Task ▸
Scan the entries below for the word "constrictions" and copy every line in which it occurs.

Data to examine ▸
::::::::::

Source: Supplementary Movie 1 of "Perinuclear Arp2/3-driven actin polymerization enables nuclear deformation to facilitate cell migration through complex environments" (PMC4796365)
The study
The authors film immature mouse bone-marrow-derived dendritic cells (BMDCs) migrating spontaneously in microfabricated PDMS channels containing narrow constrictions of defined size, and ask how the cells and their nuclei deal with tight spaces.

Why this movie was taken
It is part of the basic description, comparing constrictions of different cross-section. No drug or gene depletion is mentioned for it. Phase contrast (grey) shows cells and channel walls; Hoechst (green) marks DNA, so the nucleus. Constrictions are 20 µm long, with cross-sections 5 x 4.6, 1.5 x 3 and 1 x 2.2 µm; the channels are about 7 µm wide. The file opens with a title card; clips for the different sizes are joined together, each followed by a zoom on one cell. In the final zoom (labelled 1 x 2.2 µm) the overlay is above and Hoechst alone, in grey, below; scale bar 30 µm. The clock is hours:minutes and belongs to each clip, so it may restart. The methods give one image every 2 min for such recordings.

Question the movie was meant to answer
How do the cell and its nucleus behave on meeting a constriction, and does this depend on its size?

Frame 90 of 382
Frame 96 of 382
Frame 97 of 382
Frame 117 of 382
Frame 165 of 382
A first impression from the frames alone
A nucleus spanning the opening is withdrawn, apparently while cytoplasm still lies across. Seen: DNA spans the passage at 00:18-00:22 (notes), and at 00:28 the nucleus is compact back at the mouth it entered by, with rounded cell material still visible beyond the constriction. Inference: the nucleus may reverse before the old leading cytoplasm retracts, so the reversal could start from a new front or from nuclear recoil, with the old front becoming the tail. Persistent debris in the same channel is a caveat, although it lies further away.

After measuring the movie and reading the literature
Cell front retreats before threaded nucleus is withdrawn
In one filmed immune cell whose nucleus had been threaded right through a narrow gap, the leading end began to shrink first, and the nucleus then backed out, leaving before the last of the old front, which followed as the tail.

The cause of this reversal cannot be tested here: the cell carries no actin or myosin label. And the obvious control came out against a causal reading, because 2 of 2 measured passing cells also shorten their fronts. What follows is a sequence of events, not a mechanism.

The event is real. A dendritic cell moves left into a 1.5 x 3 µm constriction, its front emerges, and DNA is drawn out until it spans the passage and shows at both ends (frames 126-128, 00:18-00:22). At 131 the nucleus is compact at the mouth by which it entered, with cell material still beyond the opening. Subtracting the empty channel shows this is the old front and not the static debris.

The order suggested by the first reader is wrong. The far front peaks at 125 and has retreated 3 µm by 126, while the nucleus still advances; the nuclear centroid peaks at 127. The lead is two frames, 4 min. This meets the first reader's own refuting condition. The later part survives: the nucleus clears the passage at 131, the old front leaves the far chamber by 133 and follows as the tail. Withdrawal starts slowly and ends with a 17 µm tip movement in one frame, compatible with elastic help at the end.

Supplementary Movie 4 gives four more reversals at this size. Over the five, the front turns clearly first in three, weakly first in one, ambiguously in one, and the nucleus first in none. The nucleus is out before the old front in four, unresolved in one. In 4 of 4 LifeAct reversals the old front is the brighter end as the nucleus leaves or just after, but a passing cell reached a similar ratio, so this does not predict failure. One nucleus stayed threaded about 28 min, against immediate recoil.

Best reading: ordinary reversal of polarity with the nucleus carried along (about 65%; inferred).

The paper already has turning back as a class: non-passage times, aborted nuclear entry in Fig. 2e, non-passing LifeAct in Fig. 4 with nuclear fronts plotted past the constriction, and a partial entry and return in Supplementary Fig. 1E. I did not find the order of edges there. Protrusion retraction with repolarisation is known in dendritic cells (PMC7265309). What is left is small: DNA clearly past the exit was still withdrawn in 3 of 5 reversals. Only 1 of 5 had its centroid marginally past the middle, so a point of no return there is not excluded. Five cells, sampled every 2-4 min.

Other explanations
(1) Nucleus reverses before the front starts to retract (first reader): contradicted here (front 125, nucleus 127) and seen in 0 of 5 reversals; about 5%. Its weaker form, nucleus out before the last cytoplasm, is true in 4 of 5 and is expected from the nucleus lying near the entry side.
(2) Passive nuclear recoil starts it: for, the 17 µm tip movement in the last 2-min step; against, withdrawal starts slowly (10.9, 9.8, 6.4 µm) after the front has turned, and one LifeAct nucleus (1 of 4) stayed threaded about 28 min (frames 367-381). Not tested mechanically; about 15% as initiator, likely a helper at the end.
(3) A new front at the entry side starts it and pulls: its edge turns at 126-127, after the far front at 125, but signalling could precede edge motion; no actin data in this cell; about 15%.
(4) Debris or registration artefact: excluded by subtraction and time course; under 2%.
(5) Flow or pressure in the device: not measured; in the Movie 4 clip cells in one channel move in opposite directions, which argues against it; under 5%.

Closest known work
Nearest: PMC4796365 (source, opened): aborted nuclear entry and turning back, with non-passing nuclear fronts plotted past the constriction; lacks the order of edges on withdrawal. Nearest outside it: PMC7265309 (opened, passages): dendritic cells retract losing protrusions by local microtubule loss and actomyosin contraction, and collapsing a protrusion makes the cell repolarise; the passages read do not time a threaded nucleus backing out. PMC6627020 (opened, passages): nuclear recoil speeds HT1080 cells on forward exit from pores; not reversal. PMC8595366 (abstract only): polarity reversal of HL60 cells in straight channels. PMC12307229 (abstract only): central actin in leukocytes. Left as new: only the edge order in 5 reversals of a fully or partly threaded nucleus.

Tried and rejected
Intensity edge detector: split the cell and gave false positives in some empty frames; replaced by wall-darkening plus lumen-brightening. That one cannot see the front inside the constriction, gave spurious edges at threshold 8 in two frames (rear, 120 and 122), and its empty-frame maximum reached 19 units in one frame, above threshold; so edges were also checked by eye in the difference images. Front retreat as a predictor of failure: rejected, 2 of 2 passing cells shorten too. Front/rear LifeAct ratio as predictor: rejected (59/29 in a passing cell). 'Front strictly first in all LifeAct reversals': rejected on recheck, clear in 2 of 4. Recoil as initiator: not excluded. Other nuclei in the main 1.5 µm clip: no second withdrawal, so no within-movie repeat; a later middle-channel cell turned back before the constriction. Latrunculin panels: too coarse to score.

::::::::::

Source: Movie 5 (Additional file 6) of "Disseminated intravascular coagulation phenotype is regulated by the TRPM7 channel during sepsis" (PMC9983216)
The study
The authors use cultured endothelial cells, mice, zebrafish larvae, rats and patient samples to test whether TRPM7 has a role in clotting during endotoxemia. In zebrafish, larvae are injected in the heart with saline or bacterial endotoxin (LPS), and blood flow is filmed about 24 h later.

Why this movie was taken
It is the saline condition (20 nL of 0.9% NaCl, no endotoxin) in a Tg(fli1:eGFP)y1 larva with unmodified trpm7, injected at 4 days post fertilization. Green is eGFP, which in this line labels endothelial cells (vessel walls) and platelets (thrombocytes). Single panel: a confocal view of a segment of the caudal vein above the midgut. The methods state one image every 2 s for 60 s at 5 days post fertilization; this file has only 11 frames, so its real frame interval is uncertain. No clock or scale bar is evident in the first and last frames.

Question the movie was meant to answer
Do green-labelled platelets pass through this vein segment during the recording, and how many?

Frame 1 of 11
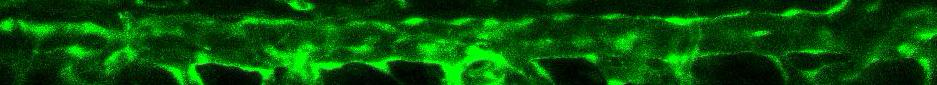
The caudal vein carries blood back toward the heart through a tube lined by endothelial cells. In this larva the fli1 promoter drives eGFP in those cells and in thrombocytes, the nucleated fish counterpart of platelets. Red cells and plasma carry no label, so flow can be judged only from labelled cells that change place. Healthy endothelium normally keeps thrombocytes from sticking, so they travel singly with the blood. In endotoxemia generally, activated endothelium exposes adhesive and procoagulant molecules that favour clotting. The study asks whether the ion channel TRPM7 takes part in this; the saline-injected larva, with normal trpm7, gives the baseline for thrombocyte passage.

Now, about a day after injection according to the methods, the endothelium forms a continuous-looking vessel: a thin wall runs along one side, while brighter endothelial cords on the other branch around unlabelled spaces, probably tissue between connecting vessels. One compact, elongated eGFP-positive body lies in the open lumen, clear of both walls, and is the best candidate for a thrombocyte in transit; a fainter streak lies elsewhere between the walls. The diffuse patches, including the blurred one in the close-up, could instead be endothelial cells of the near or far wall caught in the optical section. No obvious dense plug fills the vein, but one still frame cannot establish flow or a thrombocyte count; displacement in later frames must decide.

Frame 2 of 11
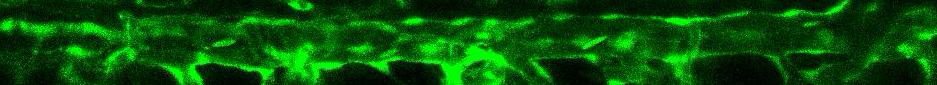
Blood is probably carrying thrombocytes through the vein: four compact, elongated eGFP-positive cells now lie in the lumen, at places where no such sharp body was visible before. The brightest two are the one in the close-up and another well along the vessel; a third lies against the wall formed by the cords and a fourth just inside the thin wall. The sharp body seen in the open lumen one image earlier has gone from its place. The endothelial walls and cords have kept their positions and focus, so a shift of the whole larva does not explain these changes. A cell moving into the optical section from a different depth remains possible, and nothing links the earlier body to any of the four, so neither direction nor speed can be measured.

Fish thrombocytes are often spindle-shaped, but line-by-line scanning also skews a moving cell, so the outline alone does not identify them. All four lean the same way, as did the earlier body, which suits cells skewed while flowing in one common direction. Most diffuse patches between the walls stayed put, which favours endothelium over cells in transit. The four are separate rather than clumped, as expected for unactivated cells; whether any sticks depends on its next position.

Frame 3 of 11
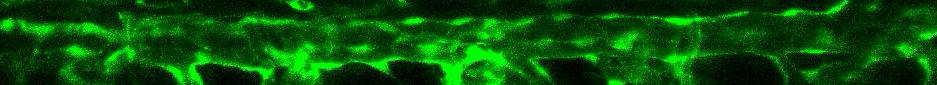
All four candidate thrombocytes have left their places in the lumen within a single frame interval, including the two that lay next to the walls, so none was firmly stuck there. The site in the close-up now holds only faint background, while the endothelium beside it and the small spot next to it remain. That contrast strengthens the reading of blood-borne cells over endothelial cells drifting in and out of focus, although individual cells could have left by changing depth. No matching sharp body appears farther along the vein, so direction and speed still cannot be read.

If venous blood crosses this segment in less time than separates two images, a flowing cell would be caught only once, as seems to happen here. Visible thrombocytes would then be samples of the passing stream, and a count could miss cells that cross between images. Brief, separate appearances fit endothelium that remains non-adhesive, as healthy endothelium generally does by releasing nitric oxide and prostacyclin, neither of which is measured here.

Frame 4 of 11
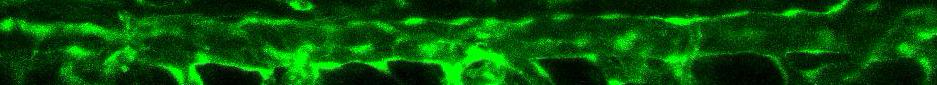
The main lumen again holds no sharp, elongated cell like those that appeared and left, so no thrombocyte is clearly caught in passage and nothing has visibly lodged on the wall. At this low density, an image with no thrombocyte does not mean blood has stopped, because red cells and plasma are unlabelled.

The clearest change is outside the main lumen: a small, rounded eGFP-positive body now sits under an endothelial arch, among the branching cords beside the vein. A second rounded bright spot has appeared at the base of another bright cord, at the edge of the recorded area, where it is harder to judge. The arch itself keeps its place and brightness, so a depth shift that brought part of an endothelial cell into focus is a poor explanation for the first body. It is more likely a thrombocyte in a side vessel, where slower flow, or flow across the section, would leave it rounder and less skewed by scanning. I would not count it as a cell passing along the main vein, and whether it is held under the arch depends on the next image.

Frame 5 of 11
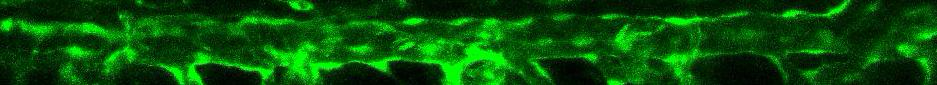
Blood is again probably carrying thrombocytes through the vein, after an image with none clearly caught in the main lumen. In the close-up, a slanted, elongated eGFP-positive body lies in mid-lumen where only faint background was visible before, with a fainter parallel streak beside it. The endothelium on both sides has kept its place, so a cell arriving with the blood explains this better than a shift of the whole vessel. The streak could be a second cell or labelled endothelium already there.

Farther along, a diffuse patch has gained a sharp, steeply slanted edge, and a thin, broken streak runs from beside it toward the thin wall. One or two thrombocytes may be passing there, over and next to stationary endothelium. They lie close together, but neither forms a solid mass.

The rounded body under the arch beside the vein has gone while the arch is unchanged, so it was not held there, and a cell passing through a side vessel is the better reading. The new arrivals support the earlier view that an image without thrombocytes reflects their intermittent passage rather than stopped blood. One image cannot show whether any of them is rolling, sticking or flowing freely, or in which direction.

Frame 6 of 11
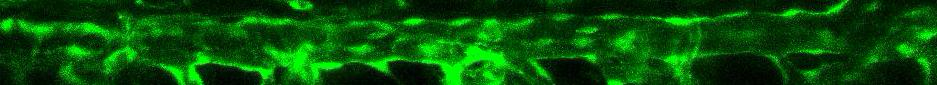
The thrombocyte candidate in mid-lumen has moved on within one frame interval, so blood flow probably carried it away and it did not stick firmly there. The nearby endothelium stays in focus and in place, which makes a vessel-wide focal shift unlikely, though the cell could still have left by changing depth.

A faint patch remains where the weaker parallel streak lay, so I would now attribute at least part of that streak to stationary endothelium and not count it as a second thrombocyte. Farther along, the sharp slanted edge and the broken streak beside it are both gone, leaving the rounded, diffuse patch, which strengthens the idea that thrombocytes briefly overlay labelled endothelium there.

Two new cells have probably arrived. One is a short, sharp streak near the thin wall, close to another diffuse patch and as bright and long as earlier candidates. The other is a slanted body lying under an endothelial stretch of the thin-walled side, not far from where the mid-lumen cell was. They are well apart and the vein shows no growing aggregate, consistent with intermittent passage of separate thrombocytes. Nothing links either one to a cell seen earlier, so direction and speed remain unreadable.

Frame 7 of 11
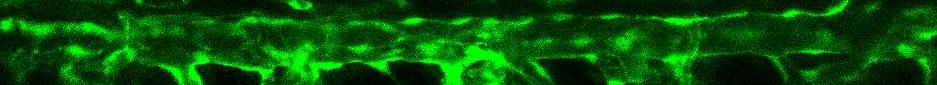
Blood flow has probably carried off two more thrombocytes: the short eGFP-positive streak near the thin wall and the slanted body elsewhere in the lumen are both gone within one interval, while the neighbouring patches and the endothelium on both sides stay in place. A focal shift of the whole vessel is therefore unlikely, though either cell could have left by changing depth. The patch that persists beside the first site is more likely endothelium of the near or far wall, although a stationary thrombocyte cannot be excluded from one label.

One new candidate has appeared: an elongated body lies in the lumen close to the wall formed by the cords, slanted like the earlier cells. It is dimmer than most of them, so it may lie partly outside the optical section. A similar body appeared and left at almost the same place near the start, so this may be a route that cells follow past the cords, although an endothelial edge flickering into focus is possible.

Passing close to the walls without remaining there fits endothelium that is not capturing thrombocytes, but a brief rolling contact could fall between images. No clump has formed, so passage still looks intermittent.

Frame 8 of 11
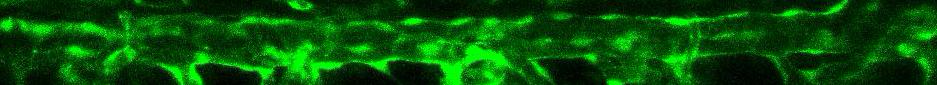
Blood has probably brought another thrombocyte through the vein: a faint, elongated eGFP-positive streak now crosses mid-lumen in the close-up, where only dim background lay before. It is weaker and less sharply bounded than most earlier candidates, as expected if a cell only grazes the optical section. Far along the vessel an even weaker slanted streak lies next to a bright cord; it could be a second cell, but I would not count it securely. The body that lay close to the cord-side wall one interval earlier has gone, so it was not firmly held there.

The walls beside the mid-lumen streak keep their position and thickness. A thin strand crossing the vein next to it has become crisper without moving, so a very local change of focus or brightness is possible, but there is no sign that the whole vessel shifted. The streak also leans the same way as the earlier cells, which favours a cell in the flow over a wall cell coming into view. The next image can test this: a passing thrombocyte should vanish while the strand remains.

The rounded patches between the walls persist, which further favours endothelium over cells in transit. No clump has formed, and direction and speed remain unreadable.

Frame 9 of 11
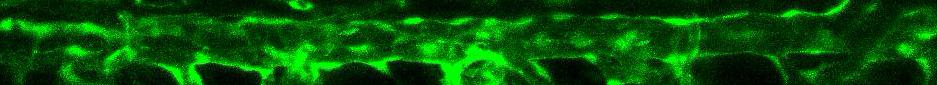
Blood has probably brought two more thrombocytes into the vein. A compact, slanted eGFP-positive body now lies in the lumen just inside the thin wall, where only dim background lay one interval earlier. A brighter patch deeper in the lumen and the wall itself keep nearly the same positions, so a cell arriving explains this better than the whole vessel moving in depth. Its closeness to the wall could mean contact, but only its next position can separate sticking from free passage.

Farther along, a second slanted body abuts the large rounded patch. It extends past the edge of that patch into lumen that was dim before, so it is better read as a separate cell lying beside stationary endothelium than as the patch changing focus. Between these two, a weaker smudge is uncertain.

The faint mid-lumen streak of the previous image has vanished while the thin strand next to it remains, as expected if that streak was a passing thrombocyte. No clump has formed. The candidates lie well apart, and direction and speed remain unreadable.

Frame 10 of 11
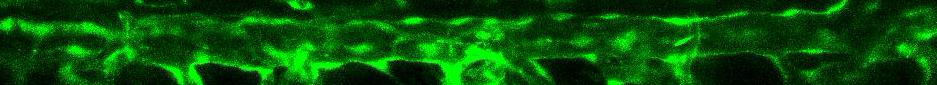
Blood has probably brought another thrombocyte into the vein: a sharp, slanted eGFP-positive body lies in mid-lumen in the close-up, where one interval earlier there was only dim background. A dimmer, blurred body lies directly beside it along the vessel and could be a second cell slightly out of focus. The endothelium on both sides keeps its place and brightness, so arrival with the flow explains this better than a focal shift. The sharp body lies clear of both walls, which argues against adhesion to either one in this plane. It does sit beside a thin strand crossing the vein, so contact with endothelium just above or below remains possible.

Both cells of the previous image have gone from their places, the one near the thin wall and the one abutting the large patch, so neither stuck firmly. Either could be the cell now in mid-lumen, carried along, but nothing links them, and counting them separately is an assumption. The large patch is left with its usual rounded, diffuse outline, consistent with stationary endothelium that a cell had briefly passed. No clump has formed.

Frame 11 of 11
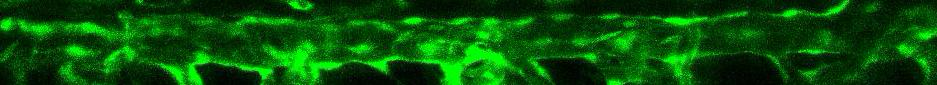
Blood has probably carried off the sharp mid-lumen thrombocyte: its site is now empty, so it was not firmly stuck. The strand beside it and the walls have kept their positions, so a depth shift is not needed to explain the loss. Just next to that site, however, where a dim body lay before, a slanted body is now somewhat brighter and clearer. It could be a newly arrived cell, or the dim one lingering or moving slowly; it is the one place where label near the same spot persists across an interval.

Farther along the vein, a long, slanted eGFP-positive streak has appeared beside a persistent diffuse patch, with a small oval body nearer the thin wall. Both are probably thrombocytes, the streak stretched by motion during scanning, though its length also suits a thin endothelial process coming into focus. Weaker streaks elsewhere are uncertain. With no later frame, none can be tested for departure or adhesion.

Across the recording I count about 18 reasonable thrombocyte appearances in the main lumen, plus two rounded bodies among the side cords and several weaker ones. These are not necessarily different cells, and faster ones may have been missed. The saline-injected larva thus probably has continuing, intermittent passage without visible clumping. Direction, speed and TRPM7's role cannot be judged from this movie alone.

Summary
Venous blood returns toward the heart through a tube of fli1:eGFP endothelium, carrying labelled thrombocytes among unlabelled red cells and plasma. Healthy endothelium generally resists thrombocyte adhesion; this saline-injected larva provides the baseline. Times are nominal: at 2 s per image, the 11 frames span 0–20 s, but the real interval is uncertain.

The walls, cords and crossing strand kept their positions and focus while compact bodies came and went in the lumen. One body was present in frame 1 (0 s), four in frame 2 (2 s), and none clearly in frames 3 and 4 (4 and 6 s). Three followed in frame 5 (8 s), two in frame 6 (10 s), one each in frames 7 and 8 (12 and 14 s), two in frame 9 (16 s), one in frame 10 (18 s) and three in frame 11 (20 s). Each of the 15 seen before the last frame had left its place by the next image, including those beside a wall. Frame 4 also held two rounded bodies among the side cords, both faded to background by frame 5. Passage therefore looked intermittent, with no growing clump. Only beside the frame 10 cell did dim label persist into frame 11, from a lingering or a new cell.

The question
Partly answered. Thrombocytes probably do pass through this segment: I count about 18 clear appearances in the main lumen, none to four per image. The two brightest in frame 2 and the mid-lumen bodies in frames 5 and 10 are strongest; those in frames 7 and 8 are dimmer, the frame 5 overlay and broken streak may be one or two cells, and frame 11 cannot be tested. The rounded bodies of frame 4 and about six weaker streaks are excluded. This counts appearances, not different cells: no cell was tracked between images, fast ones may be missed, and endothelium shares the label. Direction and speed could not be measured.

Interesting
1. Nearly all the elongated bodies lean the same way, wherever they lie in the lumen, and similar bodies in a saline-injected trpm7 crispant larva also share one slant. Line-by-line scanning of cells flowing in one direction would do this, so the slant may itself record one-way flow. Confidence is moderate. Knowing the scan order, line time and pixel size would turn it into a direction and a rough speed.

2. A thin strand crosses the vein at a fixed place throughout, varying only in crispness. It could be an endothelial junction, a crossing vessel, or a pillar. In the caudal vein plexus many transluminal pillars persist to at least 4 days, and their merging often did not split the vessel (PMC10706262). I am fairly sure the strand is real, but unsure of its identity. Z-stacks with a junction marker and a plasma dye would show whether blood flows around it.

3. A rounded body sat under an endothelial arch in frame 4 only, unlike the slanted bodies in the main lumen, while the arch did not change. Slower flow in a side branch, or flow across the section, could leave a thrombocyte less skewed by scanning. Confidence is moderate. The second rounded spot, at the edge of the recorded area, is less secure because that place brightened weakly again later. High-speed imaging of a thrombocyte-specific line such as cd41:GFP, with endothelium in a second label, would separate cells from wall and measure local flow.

::::::::::

Solution to this exercise ▸
The authors film immature mouse bone-marrow-derived dendritic cells (BMDCs) migrating spontaneously in microfabricated PDMS channels containing narrow constrictions of defined size, and ask how the cells and their nuclei deal with tight spaces.
It is part of the basic description, comparing constrictions of different cross-section. No drug or gene depletion is mentioned for it. Phase contrast (grey) shows cells and channel walls; Hoechst (green) marks DNA, so the nucleus. Constrictions are 20 µm long, with cross-sections 5 x 4.6, 1.5 x 3 and 1 x 2.2 µm; the channels are about 7 µm wide. The file opens with a title card; clips for the different sizes are joined together, each followed by a zoom on one cell. In the final zoom (labelled 1 x 2.2 µm) the overlay is above and Hoechst alone, in grey, below; scale bar 30 µm. The clock is hours:minutes and belongs to each clip, so it may restart. The methods give one image every 2 min for such recordings.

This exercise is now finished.